Monday, October 19, 2009

Volume of Distribution: Part II


"But to me nothing - the negative, the empty - is exceedingly powerful."

~Alan Watts





We are young and our minds are open to everything. Nothing is bound. We make no a priori determination about experience and importance. All is experience. All is important. The volume in which experiences distribute - infinite.

Our first thoughts rarely find their way to binding. They are communication at its basic, primal level. From early communication we experience the reactions of others. These reactions are added to our files from which we build our first meaningful thoughts.

Thoughts distribute into space, occasionally finding--and binding to--an open mind. We are young with open minds ready to be filled, and unknowingly accepting of each and every thing. We age and the ideas and thoughts are following their natural gradient from outside to inside our minds. We still believe we have far less to contribute than we have ability to consume, and consume we do. We collect information and slowly assimilate this into our own ideas, forming them into more meaningful outward gestures. We begin to see the power of our own ideas on others.

Constantly bombarded, spaces to bind become more rare. Also, and perhaps more importantly, we begin to screen the incoming ideas and images and experiences. The rate limiting step becomes our perception. Inside of us is a space between what we form and what we communicate. Zero distribution.
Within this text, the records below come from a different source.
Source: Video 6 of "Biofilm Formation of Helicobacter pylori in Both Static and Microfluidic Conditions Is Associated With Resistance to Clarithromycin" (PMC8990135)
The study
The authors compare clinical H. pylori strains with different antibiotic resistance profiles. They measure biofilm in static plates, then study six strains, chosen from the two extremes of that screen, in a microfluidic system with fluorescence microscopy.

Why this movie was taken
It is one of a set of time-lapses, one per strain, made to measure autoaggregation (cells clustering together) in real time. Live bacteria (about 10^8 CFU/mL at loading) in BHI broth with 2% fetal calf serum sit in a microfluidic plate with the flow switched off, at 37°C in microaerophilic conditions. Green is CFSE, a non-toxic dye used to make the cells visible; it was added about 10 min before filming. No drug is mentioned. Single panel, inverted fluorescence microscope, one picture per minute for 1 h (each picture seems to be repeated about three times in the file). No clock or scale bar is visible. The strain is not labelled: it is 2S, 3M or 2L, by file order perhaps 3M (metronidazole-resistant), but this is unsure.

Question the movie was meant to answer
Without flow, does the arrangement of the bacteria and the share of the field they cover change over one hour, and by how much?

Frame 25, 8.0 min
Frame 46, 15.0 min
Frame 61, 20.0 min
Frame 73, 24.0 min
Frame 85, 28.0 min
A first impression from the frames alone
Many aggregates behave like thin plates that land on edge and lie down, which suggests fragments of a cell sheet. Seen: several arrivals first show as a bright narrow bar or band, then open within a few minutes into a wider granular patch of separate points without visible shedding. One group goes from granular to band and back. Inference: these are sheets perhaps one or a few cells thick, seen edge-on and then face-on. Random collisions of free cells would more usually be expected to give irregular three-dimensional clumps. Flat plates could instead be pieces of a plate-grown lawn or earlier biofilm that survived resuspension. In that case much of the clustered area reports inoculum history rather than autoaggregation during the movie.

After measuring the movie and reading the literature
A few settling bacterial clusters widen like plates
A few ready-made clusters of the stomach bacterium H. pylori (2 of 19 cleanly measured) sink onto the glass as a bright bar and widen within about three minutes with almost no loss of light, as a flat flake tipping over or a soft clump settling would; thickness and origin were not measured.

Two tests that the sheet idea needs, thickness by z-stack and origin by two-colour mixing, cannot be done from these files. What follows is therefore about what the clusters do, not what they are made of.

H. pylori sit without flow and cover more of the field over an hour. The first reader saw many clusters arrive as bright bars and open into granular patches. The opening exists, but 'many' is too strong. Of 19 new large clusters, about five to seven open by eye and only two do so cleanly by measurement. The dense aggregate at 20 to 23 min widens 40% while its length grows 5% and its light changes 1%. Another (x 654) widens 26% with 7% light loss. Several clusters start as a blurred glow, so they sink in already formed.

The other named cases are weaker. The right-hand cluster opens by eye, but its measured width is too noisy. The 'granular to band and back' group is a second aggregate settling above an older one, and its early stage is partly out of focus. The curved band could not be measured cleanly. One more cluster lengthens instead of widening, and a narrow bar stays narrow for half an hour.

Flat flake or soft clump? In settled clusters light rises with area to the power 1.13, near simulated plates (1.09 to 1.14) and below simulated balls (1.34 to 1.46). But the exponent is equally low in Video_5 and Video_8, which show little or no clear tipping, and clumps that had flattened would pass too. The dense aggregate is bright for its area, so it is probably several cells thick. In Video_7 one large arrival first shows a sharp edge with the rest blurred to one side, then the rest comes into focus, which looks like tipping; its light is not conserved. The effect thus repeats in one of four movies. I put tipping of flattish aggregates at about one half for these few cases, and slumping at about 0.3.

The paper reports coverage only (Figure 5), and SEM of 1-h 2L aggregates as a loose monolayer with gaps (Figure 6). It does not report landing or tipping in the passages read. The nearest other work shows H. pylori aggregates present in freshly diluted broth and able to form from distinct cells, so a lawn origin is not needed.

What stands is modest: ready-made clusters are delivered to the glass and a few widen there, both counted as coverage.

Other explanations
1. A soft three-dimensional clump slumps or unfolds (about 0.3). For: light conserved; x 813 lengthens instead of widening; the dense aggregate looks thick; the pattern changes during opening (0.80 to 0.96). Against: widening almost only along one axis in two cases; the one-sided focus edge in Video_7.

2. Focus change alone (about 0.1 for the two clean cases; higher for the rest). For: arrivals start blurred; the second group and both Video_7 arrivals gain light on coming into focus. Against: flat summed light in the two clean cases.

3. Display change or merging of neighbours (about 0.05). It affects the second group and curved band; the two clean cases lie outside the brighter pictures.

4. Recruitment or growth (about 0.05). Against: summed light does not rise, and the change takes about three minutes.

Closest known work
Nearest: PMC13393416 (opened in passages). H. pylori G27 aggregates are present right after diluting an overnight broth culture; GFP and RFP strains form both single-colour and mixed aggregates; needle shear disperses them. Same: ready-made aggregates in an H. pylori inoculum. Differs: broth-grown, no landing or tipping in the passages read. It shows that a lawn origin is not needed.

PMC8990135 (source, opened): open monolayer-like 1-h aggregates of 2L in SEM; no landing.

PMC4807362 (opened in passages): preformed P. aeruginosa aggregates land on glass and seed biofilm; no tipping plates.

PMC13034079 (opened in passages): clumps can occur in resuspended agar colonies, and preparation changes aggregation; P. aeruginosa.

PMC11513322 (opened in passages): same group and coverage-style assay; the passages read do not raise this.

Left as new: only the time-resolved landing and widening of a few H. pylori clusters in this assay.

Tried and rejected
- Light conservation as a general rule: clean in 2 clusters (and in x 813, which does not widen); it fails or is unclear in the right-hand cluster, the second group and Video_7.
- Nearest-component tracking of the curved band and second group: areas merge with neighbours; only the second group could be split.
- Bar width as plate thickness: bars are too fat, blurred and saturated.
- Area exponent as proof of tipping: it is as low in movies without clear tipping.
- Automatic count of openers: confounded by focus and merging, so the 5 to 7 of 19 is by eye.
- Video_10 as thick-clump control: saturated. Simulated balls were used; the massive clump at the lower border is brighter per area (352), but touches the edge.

Competition between our own ideas and external thoughts and ideas soon dictate which find acceptance and finally purchase and are assimilated, filed away. Some days we are non-consumers. We only produce. Some other contributors are open to our ideas and our thoughts bind, there, chiseling at the assimilation formed inside of them.

1 comment:

Steve Moss said...

That was cool... but I feel like there's more... keep going, man!